A bill has been passed in South Korea prohibiting the manufacturing and trade of dog meat.

Animal welfare campaigners celebrate decision as a ‘historic victory’ following years of pressure both domestically and internationally.

The parliament of South Korea has passed a vote to prohibit the production and trade of dog meat, a decision acclaimed by campaigners as a significant win for animal welfare.

The national assembly of the country voted overwhelmingly in favor of banning the breeding, butchering, distribution, and sale of dogs for their meat on Tuesday, after facing years of pressure at home and abroad.

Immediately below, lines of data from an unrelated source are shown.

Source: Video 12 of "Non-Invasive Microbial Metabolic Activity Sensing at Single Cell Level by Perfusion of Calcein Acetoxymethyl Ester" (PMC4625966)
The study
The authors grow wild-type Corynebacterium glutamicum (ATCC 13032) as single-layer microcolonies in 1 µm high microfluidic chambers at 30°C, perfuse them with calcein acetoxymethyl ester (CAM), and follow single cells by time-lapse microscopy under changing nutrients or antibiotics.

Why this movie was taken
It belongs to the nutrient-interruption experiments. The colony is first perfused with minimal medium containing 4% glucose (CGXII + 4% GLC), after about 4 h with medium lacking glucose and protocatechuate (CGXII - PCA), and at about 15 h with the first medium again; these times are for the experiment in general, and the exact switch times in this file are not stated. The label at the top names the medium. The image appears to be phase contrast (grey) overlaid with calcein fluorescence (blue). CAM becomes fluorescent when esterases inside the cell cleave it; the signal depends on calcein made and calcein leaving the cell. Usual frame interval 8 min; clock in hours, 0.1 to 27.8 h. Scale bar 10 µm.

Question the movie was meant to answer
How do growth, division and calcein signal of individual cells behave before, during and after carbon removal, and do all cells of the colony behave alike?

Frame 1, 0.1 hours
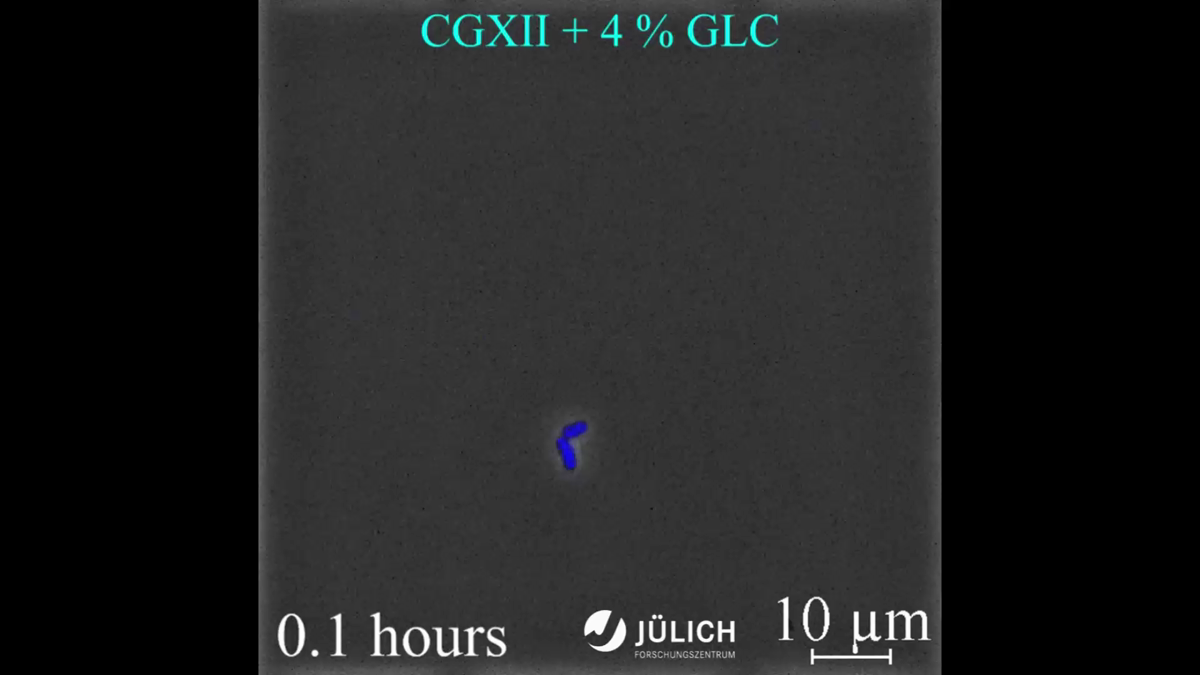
Two *Corynebacterium glutamicum* cells, joined at an angle end to end, are the founders of this colony, and both are metabolically competent: they take up CAM, cleave it with cytoplasmic esterases and hold enough calcein to fluoresce along their whole length. The signal is a balance, since calcein made depends on CAM entry and esterase activity, while calcein lost depends on export or leakage through the envelope. A bright cell therefore has an intact membrane and working esterases, but brightness alone does not measure growth rate. The lower cell, about 4 µm long, looks slightly brighter than its roughly 3 µm partner, so the pair may already differ in this balance.

The V shape fits the snapping division known in corynebacteria, in which daughters stay hinged by remaining wall after the septum splits; they are probably sisters, though the division itself was not filmed. In this species, new wall is inserted at the poles, fuelled here by glucose carbon and energy. The 1 µm chamber keeps descendants in a single layer, so lineages can be followed.

Removing glucose and protocatechuate will test whether growth, division and calcein retention fail together, and whether all cells recover. For now the cells are glucose-fed; one frame cannot show their growth rate.

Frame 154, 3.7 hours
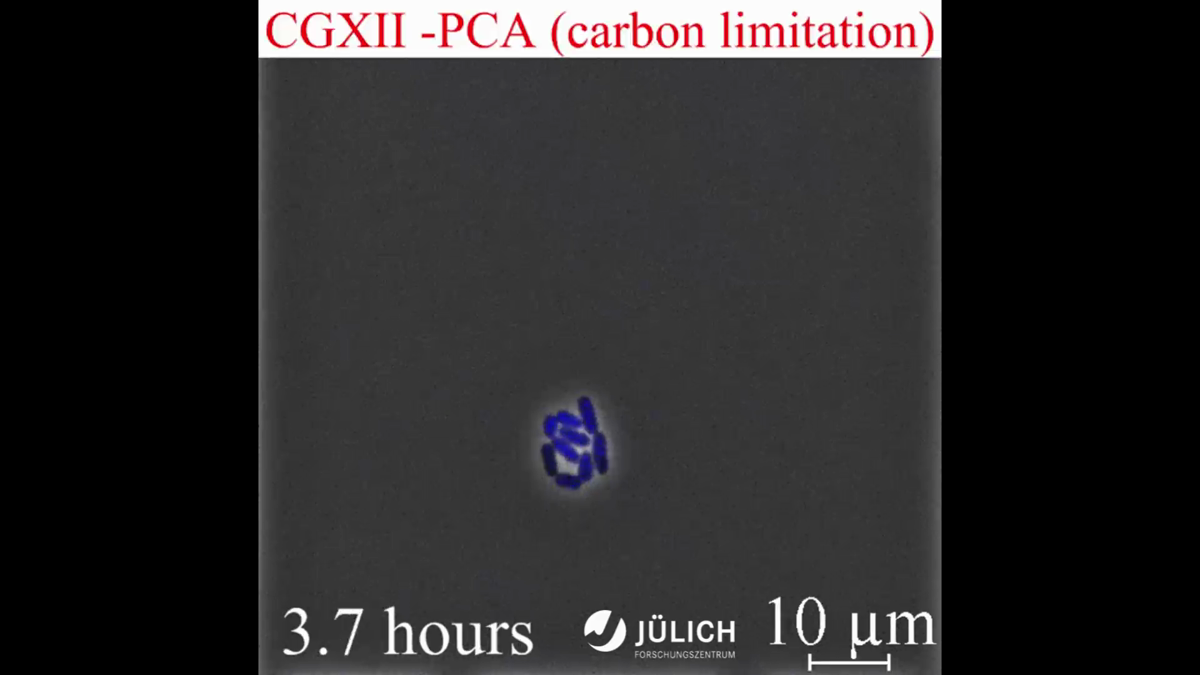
The founders turned glucose into envelope and biomass and went through just over two doublings: two cells became three by 1.1 h, four by 1.7 h and ten now. That is a doubling time of roughly 1.6 h by number and 1.7–2.0 h by cell area, because several divisions fell together near the end. The longer founder divided first, and new daughters repeatedly swung into V-shaped pairs, which supports snapping division and folds the clone into a compact cluster.

Calcein fell early and then held. Mean signal dropped by more than a third within about 0.6 h, most clearly in the upper founder, which barely lengthened, so dilution alone cannot explain it. After 1 h the mean stayed nearly level and total calcein rose with biomass, as expected if production balances loss. Growing cells of this species are known to keep a moderate signal because they partly export calcein [PMC5007472]; reduced CAM entry or cleavage could also lower it. The level is not fixed for a lineage: one daughter of the dim founder brightened again by 1.9 h, and siblings now range from a dark edge cell to brighter interior cells.

Carbon was withdrawn between 3.4 and 3.7 h, so nearly all this growth was glucose-fed. It is too early to attribute the brightness differences to starvation.

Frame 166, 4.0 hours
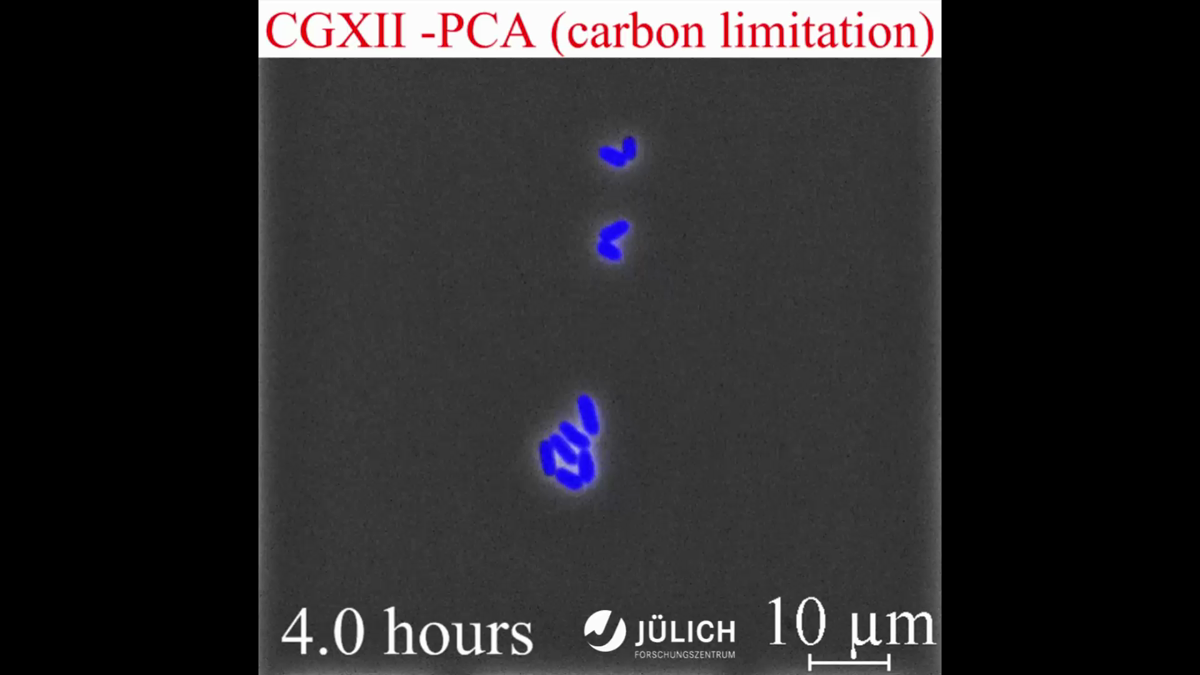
Carbon-starved cells now retain far more calcein. Mean signal nearly doubles by 3.9 h, although the edge cell stays dim, and then all ten cells, including that one, reach saturation by 4.0 h. Cell area and number barely change, so halted dilution cannot explain so fast a rise. Loss of energy-dependent calcein export as glucose runs out is the likely cause, with CAM cleavage continuing in intact cells. A second carbon-free recording brightens to saturation at the same stage. In the companion recording that kept glucose, the medium change also brightened the cells, but only partly, and they dimmed again within about an hour. Exchange of medium, perhaps with a pulse of fresh CAM, therefore probably adds to the first rise. A display change is not fully excluded, and saturation now hides differences between siblings.

Before the jump, two pairs left the cluster and settled roughly 25–35 µm from its centre. *C. glutamicum* is non-motile, so flow during the exchange, perhaps a pressure pulse, probably carried them. Each pair stayed hinged in a V, supporting a persistent wall link between sisters. Six cells plus these four show that the clone scattered without net division; a quarter of an hour is too short to prove growth arrest.

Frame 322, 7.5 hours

Although the law does not outlaw consumption, these measures will effectively bring an end to the consumption of these animals, a practice which some argue has existed for centuries.

The ban, which garnered 208 supportive votes and two abstentions, will be enforced starting 2027, following a three-year grace period. Violators will be subject to a maximum prison sentence of three years or a fine of up to 30 million won (£17,900). The legislation also includes compensation packages to assist businesses in exiting the industry, according to media reports.

Consuming dog meat, often served in stews to enhance tenderness, was previously viewed as a method to combat fatigue during hot summers. However, consumption has significantly declined in recent decades, particularly among younger generations in South Korea, who consider dogs as part of their families.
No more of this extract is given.